(Data to process Opens)

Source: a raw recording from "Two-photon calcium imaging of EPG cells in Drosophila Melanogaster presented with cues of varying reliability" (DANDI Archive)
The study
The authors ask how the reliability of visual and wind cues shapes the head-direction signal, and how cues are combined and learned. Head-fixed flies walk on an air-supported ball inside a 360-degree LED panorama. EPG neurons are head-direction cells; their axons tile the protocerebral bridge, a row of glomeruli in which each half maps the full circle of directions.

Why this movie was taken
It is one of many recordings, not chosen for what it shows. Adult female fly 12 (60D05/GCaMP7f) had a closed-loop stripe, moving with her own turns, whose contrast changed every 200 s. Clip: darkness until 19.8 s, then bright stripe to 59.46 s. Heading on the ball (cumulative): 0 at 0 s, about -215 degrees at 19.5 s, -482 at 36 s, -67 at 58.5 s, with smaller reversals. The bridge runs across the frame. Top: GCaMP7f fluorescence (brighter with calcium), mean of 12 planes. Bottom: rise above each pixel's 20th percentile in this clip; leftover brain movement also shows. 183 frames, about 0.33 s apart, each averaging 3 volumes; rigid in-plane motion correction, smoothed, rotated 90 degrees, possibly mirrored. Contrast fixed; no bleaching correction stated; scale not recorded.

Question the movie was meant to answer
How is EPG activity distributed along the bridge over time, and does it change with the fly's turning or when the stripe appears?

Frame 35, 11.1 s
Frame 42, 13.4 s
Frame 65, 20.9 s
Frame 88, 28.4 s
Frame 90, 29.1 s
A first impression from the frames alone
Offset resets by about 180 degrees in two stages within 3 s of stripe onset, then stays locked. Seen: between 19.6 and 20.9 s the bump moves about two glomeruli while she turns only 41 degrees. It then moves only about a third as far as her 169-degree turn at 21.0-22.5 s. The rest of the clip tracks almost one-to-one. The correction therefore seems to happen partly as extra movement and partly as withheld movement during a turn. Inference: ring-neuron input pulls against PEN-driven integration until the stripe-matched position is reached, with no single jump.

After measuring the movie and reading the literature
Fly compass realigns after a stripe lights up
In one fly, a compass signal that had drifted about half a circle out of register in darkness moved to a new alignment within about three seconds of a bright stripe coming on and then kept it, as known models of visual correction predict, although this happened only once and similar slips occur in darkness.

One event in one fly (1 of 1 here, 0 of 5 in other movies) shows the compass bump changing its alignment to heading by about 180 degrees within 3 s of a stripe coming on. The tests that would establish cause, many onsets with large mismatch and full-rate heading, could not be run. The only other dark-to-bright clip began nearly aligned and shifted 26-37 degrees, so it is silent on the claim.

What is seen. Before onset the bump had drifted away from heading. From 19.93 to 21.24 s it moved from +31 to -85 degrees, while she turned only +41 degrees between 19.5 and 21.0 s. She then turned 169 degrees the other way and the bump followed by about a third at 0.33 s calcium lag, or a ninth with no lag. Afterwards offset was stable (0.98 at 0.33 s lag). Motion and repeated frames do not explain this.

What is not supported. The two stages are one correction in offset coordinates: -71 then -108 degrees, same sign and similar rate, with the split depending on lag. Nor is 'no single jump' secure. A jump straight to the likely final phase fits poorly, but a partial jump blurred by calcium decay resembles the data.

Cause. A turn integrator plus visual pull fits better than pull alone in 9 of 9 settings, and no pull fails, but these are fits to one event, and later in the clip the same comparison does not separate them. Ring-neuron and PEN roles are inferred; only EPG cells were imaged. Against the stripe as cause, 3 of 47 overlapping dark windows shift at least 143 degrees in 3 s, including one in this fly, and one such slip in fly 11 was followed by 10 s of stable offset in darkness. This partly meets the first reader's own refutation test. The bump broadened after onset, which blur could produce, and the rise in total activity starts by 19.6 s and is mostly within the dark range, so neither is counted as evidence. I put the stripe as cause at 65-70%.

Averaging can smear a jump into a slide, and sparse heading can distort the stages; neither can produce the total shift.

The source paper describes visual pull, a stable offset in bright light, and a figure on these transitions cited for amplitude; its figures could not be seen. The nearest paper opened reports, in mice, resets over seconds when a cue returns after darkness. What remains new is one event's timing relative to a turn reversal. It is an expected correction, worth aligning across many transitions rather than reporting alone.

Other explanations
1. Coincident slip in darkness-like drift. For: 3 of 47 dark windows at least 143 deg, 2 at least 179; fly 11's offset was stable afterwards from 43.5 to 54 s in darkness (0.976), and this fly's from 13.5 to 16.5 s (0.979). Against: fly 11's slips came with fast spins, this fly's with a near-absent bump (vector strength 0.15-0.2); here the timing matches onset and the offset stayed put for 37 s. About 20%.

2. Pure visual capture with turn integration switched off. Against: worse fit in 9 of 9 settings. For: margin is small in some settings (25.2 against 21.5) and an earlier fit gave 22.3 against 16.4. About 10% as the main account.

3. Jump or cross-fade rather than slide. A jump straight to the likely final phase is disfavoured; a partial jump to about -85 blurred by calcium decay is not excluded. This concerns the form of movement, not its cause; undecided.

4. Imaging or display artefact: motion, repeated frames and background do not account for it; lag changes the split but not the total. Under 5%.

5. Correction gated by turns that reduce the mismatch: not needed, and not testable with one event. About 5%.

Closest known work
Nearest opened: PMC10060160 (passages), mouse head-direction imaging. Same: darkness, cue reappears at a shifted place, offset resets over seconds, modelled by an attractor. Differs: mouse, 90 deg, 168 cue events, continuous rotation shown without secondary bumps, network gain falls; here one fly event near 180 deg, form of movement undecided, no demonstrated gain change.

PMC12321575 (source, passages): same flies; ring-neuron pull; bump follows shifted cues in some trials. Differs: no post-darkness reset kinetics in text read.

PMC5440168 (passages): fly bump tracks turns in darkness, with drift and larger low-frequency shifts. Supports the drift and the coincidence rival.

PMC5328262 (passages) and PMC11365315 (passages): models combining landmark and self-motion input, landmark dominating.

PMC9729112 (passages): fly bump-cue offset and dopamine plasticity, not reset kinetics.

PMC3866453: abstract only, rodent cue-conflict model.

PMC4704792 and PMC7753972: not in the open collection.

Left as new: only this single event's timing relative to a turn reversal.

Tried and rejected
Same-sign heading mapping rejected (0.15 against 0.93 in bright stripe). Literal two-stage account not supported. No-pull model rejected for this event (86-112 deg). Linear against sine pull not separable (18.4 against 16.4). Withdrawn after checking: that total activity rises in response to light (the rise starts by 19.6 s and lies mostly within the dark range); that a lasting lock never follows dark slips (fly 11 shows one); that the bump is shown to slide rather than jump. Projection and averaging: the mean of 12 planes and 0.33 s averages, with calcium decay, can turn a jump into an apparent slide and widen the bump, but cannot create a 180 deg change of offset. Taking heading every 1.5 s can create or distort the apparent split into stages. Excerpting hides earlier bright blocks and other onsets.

(Data to process Closes)

Which lines run from the one holding "Why this movie was taken" through the one holding "Frame 65, 20.9 s" in the records above? Repeat them exactly, both included, and nothing more.

Result -
Why this movie was taken
It is one of many recordings, not chosen for what it shows. Adult female fly 12 (60D05/GCaMP7f) had a closed-loop stripe, moving with her own turns, whose contrast changed every 200 s. Clip: darkness until 19.8 s, then bright stripe to 59.46 s. Heading on the ball (cumulative): 0 at 0 s, about -215 degrees at 19.5 s, -482 at 36 s, -67 at 58.5 s, with smaller reversals. The bridge runs across the frame. Top: GCaMP7f fluorescence (brighter with calcium), mean of 12 planes. Bottom: rise above each pixel's 20th percentile in this clip; leftover brain movement also shows. 183 frames, about 0.33 s apart, each averaging 3 volumes; rigid in-plane motion correction, smoothed, rotated 90 degrees, possibly mirrored. Contrast fixed; no bleaching correction stated; scale not recorded.

Question the movie was meant to answer
How is EPG activity distributed along the bridge over time, and does it change with the fly's turning or when the stripe appears?

Frame 35, 11.1 s
Frame 42, 13.4 s
Frame 65, 20.9 s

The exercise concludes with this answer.